*** Opening of DATA PROVIDED ***

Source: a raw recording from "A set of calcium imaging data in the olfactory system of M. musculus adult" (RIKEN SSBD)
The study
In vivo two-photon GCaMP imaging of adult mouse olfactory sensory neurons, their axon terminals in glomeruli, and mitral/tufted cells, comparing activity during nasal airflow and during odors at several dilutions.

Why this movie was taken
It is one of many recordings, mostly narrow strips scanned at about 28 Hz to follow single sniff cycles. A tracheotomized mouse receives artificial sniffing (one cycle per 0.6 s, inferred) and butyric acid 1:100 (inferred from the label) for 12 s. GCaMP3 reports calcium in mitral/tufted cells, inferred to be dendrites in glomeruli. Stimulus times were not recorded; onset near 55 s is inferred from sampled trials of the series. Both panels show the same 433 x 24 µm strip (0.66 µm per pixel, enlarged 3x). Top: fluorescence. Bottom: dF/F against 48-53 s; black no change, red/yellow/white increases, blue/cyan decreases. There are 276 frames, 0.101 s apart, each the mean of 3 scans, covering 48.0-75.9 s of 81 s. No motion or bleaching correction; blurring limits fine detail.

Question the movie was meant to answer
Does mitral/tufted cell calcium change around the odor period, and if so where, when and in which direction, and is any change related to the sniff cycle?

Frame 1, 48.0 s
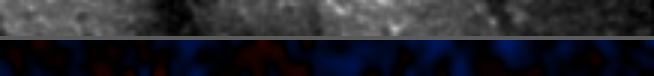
The mitral/tufted cells are near their pre-odor calcium level, though the sniff cycle is probably still driving them. These are the olfactory bulb's output neurons. Each normally sends an apical dendrite into one glomerulus, where sensory axons sharing a receptor type release glutamate onto its tuft, directly or through external tufted cells. Periglomerular and short-axon cells restrain that input, while granule cells inhibit the lateral dendrites deeper down. An odor can therefore raise calcium in one glomerulus and lower it in its neighbour.

The strip crosses several patches of GCaMP3-bearing neuropil, probably dendritic tufts of neighbouring glomeruli. A dark gap roughly 35 µm wide separates two of them and could be a blood vessel or a border of unlabelled juxtaglomerular cells. Small bright spots may be thicker dendrites.

Because tracheotomy separates breathing from nasal airflow, artificial sniffs set the rhythm of input. Airflow alone excites sensory axons in about half of glomeruli in other work (PMC13116878), so the experiment asks what butyric acid adds to, or removes from, that drive. Now the bright patch sits about 3% below reference over nine tenths of its area, while the neuropil before the gap and the dim patch beyond it show only scattered flicker. A shallow dip in one glomerulus could be a pause between sniffs, but one frame cannot reveal sniff phase. This moment belongs to the reference window, so values near zero do not mean silence.

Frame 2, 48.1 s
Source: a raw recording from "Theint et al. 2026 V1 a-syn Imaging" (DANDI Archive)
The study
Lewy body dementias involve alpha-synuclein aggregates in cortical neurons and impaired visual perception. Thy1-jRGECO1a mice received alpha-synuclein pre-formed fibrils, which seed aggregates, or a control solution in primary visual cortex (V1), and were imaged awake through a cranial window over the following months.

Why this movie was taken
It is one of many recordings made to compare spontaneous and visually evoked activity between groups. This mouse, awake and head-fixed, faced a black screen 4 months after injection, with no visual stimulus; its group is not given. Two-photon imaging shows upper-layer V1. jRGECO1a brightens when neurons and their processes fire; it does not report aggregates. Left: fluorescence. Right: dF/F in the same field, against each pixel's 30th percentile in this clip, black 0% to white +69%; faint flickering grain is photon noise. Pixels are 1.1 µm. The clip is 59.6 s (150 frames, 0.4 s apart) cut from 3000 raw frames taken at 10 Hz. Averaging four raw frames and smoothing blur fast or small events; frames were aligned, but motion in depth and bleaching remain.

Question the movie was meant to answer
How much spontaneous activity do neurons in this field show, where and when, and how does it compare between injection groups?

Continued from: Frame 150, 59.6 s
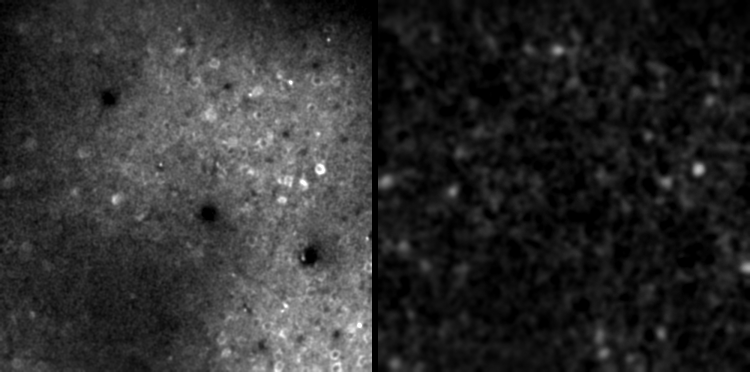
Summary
Upper-layer V1 neurons sum recurrent, feedback and arousal-related input. When they spike, calcium entry brightens jRGECO1a, which fades within a few tenths of a second as calcium is cleared (half-decay 0.11-0.18 s in Thy1-jRGECO1a V1, PMC6181368); neuropil reports pooled dendritic and axonal activity. Here the network fired in sparse, staggered bursts, typically about three clearly active somata at a time. A mid-right soma fired most, with long bursts at about 48.0-51.6, 54.4-56.4 and 57.6-59.6 s. A lower-right soma burst at 19.2 and 21.2 s. Two upper neurons about 115 µm apart flared together at 6.4, 8.8, 36.4 and 47.6 s, among others (trace correlation 0.57, against at most about 0.17 after shifting one trace in time), though each also fired alone.

Neuropil rose and fell together across the field every one to several seconds, from about 23% above baseline at 0.8 s to 8-11% below it at 9.2-10.0, 16.8, 24.0, 25.2 and 46.8 s. Somatic firing followed: about five somata were active when neuropil was high and fewer than one in the deep troughs (correlation 0.67). Resting rings, small dark gaps and steady bright specks largely kept their contrast through the falls, and rings stood out less when neuropil was bright. The swings are therefore probably real shared activity, with depth shifts at most a minor contribution. Coherent neuropil fluctuations over at least 200 µm are known in mouse V1 (PMC5519560).

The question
The movie answers this in part. Spontaneous activity is present but sparse, most often on the right, where more labelled somata are visible, so location partly reflects labelling and depth. Its timing is organised by field-wide rises and pauses, with individual bursts staggered inside them. Rates cannot be read reliably: averaging blurs brief events, the 30th-percentile baseline includes firing in busy cells, and strong bursts exceed the display range. Another, soma-poor field of the same mouse, also before a black screen at 4 months, shows almost no somatic firing and smaller neuropil swings, so field and depth alone change the answer. The group comparison is not answered, since this is one animal of unknown group. For context, fibril seeding from the striatum raised spontaneous activity in somatosensory cortex after nine months (PMC8643497).

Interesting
1. A few neurons burst repeatedly while many visible rings rarely rose. This could reflect a skewed distribution of excitability or input, as reported in auditory cortex (PMC5603709). I am confident of the repeats, less so of the skew. Traces over longer sessions, with targeted patch recording, would test it.

2. Most firing follows the shared neuropil signal, yet some cells burst when it is near baseline, such as two right-hand somata at 37.2 s. Neurons may differ in their coupling to the population, as the "choristers" and "soloists" described in monkey visual cortex do (PMC13171287), and the upper pair may share input. I am moderately confident. Correlating each soma with neuropil over longer recordings, with running and pupil size and a calcium-independent reference fluorophore, would test this and settle any residual motion.

3. One filled cell between the central and right-hand vessels stayed bright with little dF/F change. It could have high expression, sustained high calcium or poor health, or hold jRGECO1a trapped in lysosomes, which is bright and unresponsive in this sensor (PMC4846379). I am unsure which. A z-stack, repeated imaging, and matched histology for lysosomes, nuclear sensor, cell damage and phosphorylated alpha-synuclein would help.

*** Close of DATA PROVIDED ***

WORK TO COMPLETE - Copy every entry exactly, leaving out the pictures.

ANSWER TO THIS TASK -
Source: a raw recording from "A set of calcium imaging data in the olfactory system of M. musculus adult" (RIKEN SSBD)
The study
In vivo two-photon GCaMP imaging of adult mouse olfactory sensory neurons, their axon terminals in glomeruli, and mitral/tufted cells, comparing activity during nasal airflow and during odors at several dilutions.

Why this movie was taken
It is one of many recordings, mostly narrow strips scanned at about 28 Hz to follow single sniff cycles. A tracheotomized mouse receives artificial sniffing (one cycle per 0.6 s, inferred) and butyric acid 1:100 (inferred from the label) for 12 s. GCaMP3 reports calcium in mitral/tufted cells, inferred to be dendrites in glomeruli. Stimulus times were not recorded; onset near 55 s is inferred from sampled trials of the series. Both panels show the same 433 x 24 µm strip (0.66 µm per pixel, enlarged 3x). Top: fluorescence. Bottom: dF/F against 48-53 s; black no change, red/yellow/white increases, blue/cyan decreases. There are 276 frames, 0.101 s apart, each the mean of 3 scans, covering 48.0-75.9 s of 81 s. No motion or bleaching correction; blurring limits fine detail.

Question the movie was meant to answer
Does mitral/tufted cell calcium change around the odor period, and if so where, when and in which direction, and is any change related to the sniff cycle?

Frame 1, 48.0 s
The mitral/tufted cells are near their pre-odor calcium level, though the sniff cycle is probably still driving them. These are the olfactory bulb's output neurons. Each normally sends an apical dendrite into one glomerulus, where sensory axons sharing a receptor type release glutamate onto its tuft, directly or through external tufted cells. Periglomerular and short-axon cells restrain that input, while granule cells inhibit the lateral dendrites deeper down. An odor can therefore raise calcium in one glomerulus and lower it in its neighbour.

The strip crosses several patches of GCaMP3-bearing neuropil, probably dendritic tufts of neighbouring glomeruli. A dark gap roughly 35 µm wide separates two of them and could be a blood vessel or a border of unlabelled juxtaglomerular cells. Small bright spots may be thicker dendrites.

Because tracheotomy separates breathing from nasal airflow, artificial sniffs set the rhythm of input. Airflow alone excites sensory axons in about half of glomeruli in other work (PMC13116878), so the experiment asks what butyric acid adds to, or removes from, that drive. Now the bright patch sits about 3% below reference over nine tenths of its area, while the neuropil before the gap and the dim patch beyond it show only scattered flicker. A shallow dip in one glomerulus could be a pause between sniffs, but one frame cannot reveal sniff phase. This moment belongs to the reference window, so values near zero do not mean silence.

Frame 2, 48.1 s
Source: a raw recording from "Theint et al. 2026 V1 a-syn Imaging" (DANDI Archive)
The study
Lewy body dementias involve alpha-synuclein aggregates in cortical neurons and impaired visual perception. Thy1-jRGECO1a mice received alpha-synuclein pre-formed fibrils, which seed aggregates, or a control solution in primary visual cortex (V1), and were imaged awake through a cranial window over the following months.

Why this movie was taken
It is one of many recordings made to compare spontaneous and visually evoked activity between groups. This mouse, awake and head-fixed, faced a black screen 4 months after injection, with no visual stimulus; its group is not given. Two-photon imaging shows upper-layer V1. jRGECO1a brightens when neurons and their processes fire; it does not report aggregates. Left: fluorescence. Right: dF/F in the same field, against each pixel's 30th percentile in this clip, black 0% to white +69%; faint flickering grain is photon noise. Pixels are 1.1 µm. The clip is 59.6 s (150 frames, 0.4 s apart) cut from 3000 raw frames taken at 10 Hz. Averaging four raw frames and smoothing blur fast or small events; frames were aligned, but motion in depth and bleaching remain.

Question the movie was meant to answer
How much spontaneous activity do neurons in this field show, where and when, and how does it compare between injection groups?

Continued from: Frame 150, 59.6 s
Summary
Upper-layer V1 neurons sum recurrent, feedback and arousal-related input. When they spike, calcium entry brightens jRGECO1a, which fades within a few tenths of a second as calcium is cleared (half-decay 0.11-0.18 s in Thy1-jRGECO1a V1, PMC6181368); neuropil reports pooled dendritic and axonal activity. Here the network fired in sparse, staggered bursts, typically about three clearly active somata at a time. A mid-right soma fired most, with long bursts at about 48.0-51.6, 54.4-56.4 and 57.6-59.6 s. A lower-right soma burst at 19.2 and 21.2 s. Two upper neurons about 115 µm apart flared together at 6.4, 8.8, 36.4 and 47.6 s, among others (trace correlation 0.57, against at most about 0.17 after shifting one trace in time), though each also fired alone.

Neuropil rose and fell together across the field every one to several seconds, from about 23% above baseline at 0.8 s to 8-11% below it at 9.2-10.0, 16.8, 24.0, 25.2 and 46.8 s. Somatic firing followed: about five somata were active when neuropil was high and fewer than one in the deep troughs (correlation 0.67). Resting rings, small dark gaps and steady bright specks largely kept their contrast through the falls, and rings stood out less when neuropil was bright. The swings are therefore probably real shared activity, with depth shifts at most a minor contribution. Coherent neuropil fluctuations over at least 200 µm are known in mouse V1 (PMC5519560).

The question
The movie answers this in part. Spontaneous activity is present but sparse, most often on the right, where more labelled somata are visible, so location partly reflects labelling and depth. Its timing is organised by field-wide rises and pauses, with individual bursts staggered inside them. Rates cannot be read reliably: averaging blurs brief events, the 30th-percentile baseline includes firing in busy cells, and strong bursts exceed the display range. Another, soma-poor field of the same mouse, also before a black screen at 4 months, shows almost no somatic firing and smaller neuropil swings, so field and depth alone change the answer. The group comparison is not answered, since this is one animal of unknown group. For context, fibril seeding from the striatum raised spontaneous activity in somatosensory cortex after nine months (PMC8643497).

Interesting
1. A few neurons burst repeatedly while many visible rings rarely rose. This could reflect a skewed distribution of excitability or input, as reported in auditory cortex (PMC5603709). I am confident of the repeats, less so of the skew. Traces over longer sessions, with targeted patch recording, would test it.

2. Most firing follows the shared neuropil signal, yet some cells burst when it is near baseline, such as two right-hand somata at 37.2 s. Neurons may differ in their coupling to the population, as the "choristers" and "soloists" described in monkey visual cortex do (PMC13171287), and the upper pair may share input. I am moderately confident. Correlating each soma with neuropil over longer recordings, with running and pupil size and a calcium-independent reference fluorophore, would test this and settle any residual motion.

3. One filled cell between the central and right-hand vessels stayed bright with little dF/F change. It could have high expression, sustained high calcium or poor health, or hold jRGECO1a trapped in lysosomes, which is bright and unresponsive in this sensor (PMC4846379). I am unsure which. A z-stack, repeated imaging, and matched histology for lysosomes, nuclear sensor, cell damage and phosphorylated alpha-synuclein would help.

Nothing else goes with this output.